其中最具代表性的一幅作品就是《渡》,这幅《渡》开始于1997年,完成于2001年,画面中有40多个人物。最终完稿尺寸达到2×3.7米,是于小冬作品中尺寸最大、用时最长、付出心血最多的作品。

这幅作品的解读并不难。情节清楚,只是藏族牧民在桑叶寺渡口乘船过江去对岸桑耶寺朝拜的一个场面;构图简洁,大三角的构图具有很强的视角冲击力;人物结实,无一人模糊,无一笔敷衍,无一处虚情假意;寓意深远,人物的寂静肃穆和对岸的一片金光使人自然联想起彼岸和此岸、现实和理想、物质和精神等等的命题。这是于小冬从情感上对西藏这片热土的献辞,从技法上对古典精神的致敬,从时间上对过往生活的回眸。

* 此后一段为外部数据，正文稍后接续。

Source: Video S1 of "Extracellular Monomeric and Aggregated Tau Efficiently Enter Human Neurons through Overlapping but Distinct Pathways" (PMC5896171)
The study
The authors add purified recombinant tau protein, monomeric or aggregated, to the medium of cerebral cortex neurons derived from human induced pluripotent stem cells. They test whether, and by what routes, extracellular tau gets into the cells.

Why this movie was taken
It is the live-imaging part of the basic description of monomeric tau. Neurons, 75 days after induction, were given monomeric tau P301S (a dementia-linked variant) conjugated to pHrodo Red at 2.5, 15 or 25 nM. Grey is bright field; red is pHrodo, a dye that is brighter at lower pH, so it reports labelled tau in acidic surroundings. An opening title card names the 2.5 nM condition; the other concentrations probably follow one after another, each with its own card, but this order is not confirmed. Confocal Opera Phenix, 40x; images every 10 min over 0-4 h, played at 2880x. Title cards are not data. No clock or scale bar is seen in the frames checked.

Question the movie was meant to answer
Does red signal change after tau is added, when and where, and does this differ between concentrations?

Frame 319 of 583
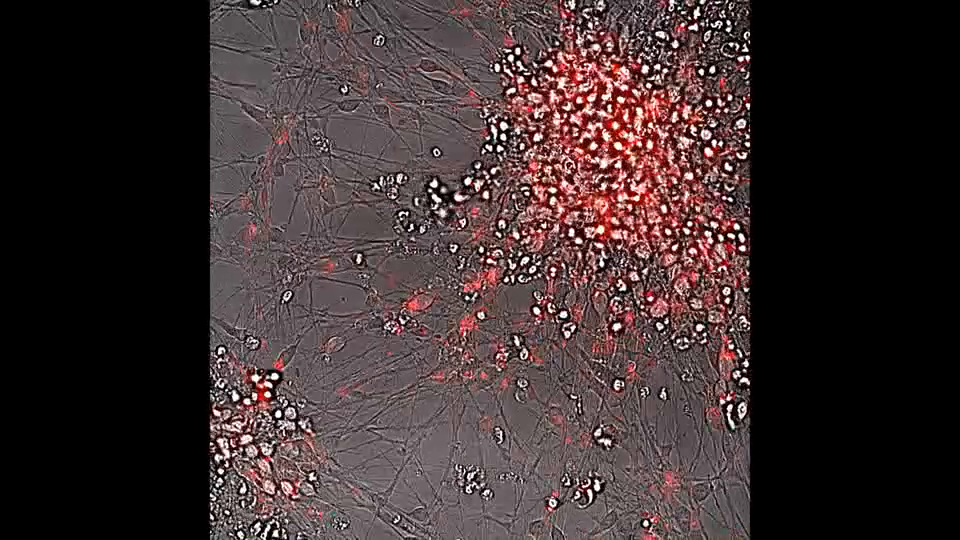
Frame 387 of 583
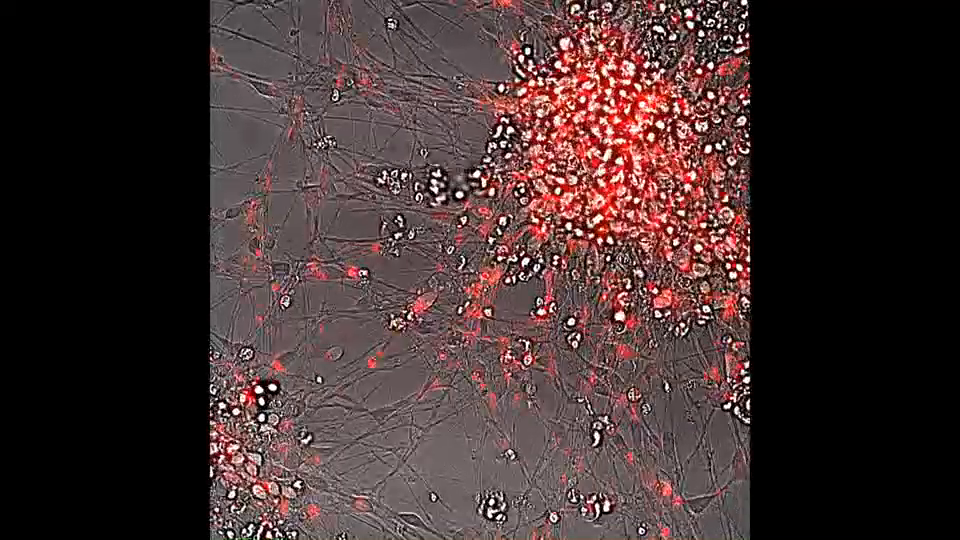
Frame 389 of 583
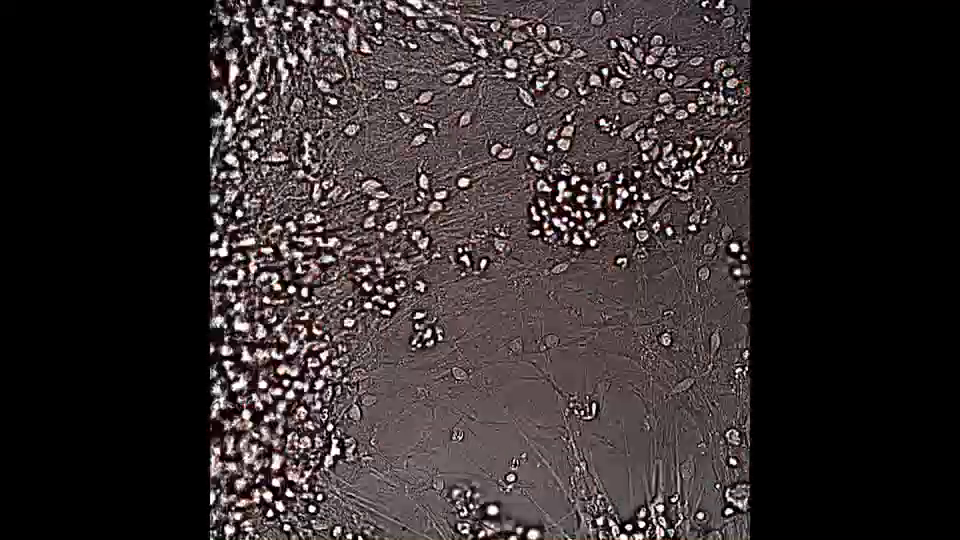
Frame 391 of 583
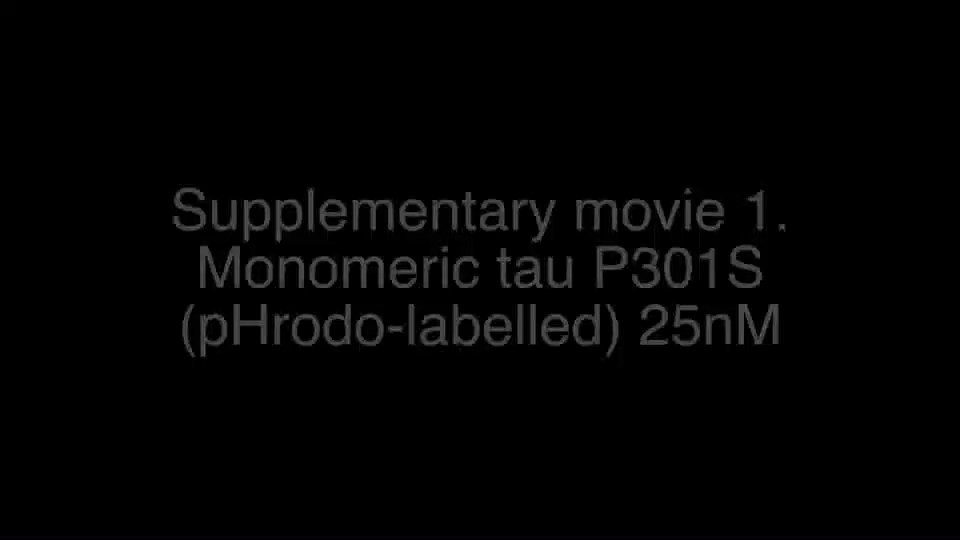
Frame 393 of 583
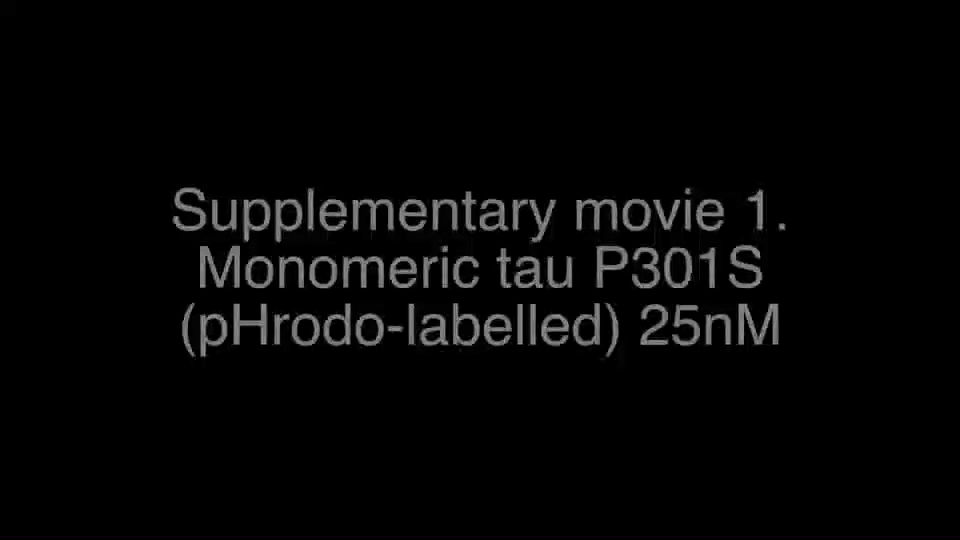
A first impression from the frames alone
Compact pHrodo hot spots form where flat patches meet single refractile bodies. Frames: at 319 a modest flat patch lies apart from a round body. By 333-349 the gap narrows, and by 349-387 a compact, much brighter spot sits against the body. Over about the same interval (319 to 333, roughly 20 min by playback speed) a bright spot appears beside a refractile oval body that had none. This local, quick brightening differs from the slow field-wide rise. Inference: a lysosome-rich cell may be contacting or engulfing a dying cell or debris, so some tau could arrive by phagocytosis of tau-coated material instead of endocytosis of free monomer. A cell rounding up beside its own lysosomes, or chance crawling, could look the same.

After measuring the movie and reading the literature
Sudden acidic tau spots beside two rounded cells
In human neurons given tau protein carrying a dye that glows in acid, two bright spots appear within 10-20 minutes beside two shiny rounded bodies; the spots are real, but the nearby red patch does not turn into one, no engulfment is seen, and what makes them appear cannot be settled from this movie.

The tests that would settle the cause, a z-stack, a membrane or cell-type marker, a viability dye and faster imaging, cannot be run on this movie. What follows concerns two events in one field.

Beside 2 of 2 named bodies a compact spot does appear abruptly. At the oval body it takes one 10-min step, at 150 min; at the round body a faint start at 160 min is complete by 180. Both fall on genuine new images and persist. They are unusual: of 40 sparse-field spots present at 180 min, only one had been below 40 half an hour earlier.

The described sequence is wrong in its main point. The flat patch does not become the spot; it stays with steady signal while a second object lights up. The gap narrows from about 28 to 20 px, then widens.

Engulfment is not seen. The oval's spot drifts away from its body; the round body and its spot swing about each other; neither body visibly fills with red, though white pixels could hide it.

I first favoured a loaded lysosome cluster moving into place. My own tests weakened that. Red summed within 60 px rises at both onsets, so nothing nearby in the plane was simply moved. There is no field-wide focus change. The plateau is not distinctive, since 20 of 40 ordinary spots share it. A local rise into the confocal plane remains possible, as do brightening in place, arrival from farther away, and uptake of debris. I keep the first at about 45% and debris uptake at about 15%.

Association with shiny bodies is undecided. Among persistence-checked sudden spots, 6 of 8 at 15 nM and 6 of 9 at 25 nM are close to one, but p is 0.15 and 0.08, and only 1 of 12 settings is below 0.05. Against my reading, all three late, high-contrast onsets at 15 nM are beside bodies; the one at 25 nM is not. Some counted bodies are plainly neuronal somata.

Video S2 cannot show onsets. The source paper reports acidic tau growing and collecting in cell bodies and plots field totals; Figs 1-6 single out no such spots. Astrocytes are known to take up tau-loaded corpses over days, while a screen in human neurons separates tau uptake from bead phagocytosis.

The spots are real; their cause is untested, and phagocytosis is not supported.

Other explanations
1. Brightening on the spot inside the cell: local acidification, lysosome clustering or the rounded cell deteriorating (about 20%). For: no in-plane donor; bright-field change before the round spot. Against: oval spot is offset from its body; no viability dye.
2. Phagocytosis or nibbling of tau-coated debris (about 15%). For: 2 of 2 abrupt onsets at contact; 3 of 3 late high-contrast onsets at 15 nM beside bodies; no in-plane donor. Against: bodies persist for an hour or more; the oval spot drifts away, about 12 to 19 px; no arriving phagocyte or visible red filling; a later screen in human neurons finds tau-uptake genes do not significantly overlap bead-phagocytosis genes, though that does not test a rare event.
3. Chance encounter with a mobile tau-loaded segment from over 60 px away (about 15%). For: apparent sudden spots on bare neurites, though those are at the last time point and unchecked for persistence. Against: the round spot stays coupled for 70 min.
4. Codec or display artefact (about 2-5%). Chroma is blocky, so shape and hue are untrustworthy; onsets fall on real image changes and persist.

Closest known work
Nearest: PMC5896171 (source, opened, passages): same movie; growing acidic puncta that collect in somata. Left over: two single-event onsets beside rounded bodies, cause unknown.
PMC12436637 (opened, passages): pHrodo-tau uptake in iPSC neurons on Opera Phenix; uptake genes not overlapping bead phagocytosis. No single events in the passages read.
PMC10276914 (opened, passages): human iPSC astrocytes engulf dead neurons and store tau. Differs: UV-killed, fibril-loaded neurons, added astrocytes, days.
PMC11686972 (opened, passages): endocytosis inhibitors on tau monomer and aggregate uptake; no phagocytosis or debris passage found.
PMC6161320 (title/opening only): microglia phagocytose living neurons with tau filaments; other cell type.
PMC9537123 (title/opening only): neural stem cells phagocytose apoptotic cells; no tau.

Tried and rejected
Patch compaction: rejected. Codec refresh as source of the oval spot: rejected. Whole-field focus jump: rejected. Sideways arrival from within 60 px: not supported, against my first reading. Plateau as evidence for pre-loading: dropped, 20 of 40 ordinary spots do the same. First detector setting suggested enrichment at bodies (5 of 12), but it missed the oval body; other settings disagree. It does find both named spots. Events at the last time point, including the three bare-neurite examples, cannot be checked for persistence. Red near bodies versus random mesh: 62% vs 26% over 80 at 15 nM, 10% vs 29% at 25 nM, both at t index 23; random mesh is a poor control because living somata collect tau. One script stopped on a formatting error after its first two tests; the rest was rerun.

但这幅作品却让人的目光久久无法离开。那些写实的人物真实的让人有些恍惚,那些简单的愿望表达的那么充分却又让人不愿提及,你反而愿意闭上眼睛去看,去想,去倾听。那一刻,人生苦短,信念永恒。你可以感知到那种庄严,你可以听到那种寒冷,你可以触到那份忠诚,你可以在这种过于有序的秩序中抽身面对自我……于小冬以一个唯物的笔触画出了一个个唯灵的庄严心像和无上世界,这正是于小冬西藏题材油画作品的独有风格,它以融入这片土地的热忱和灵魂与每一张脸交流着,早已不是旁观者,而是局中人。


那个胸怀理想的老师

于小冬不光是个情深意重的油画家,也是个胸怀赤诚理想的老师。

虽然理想主义的时代已经过去,但对于小冬来说,理想早已在他的心中成长为大树,不可动摇。这棵树已从他的内心分成两股枝杈,一股是他的西藏,一股是他的学生。这正是于小冬的纯粹之处,西藏是他的理想之光,如今他又把这光反射在了他的学生身上。这亦是于小冬这个人和他的艺术对今天这个时代别有价值的对照和影射。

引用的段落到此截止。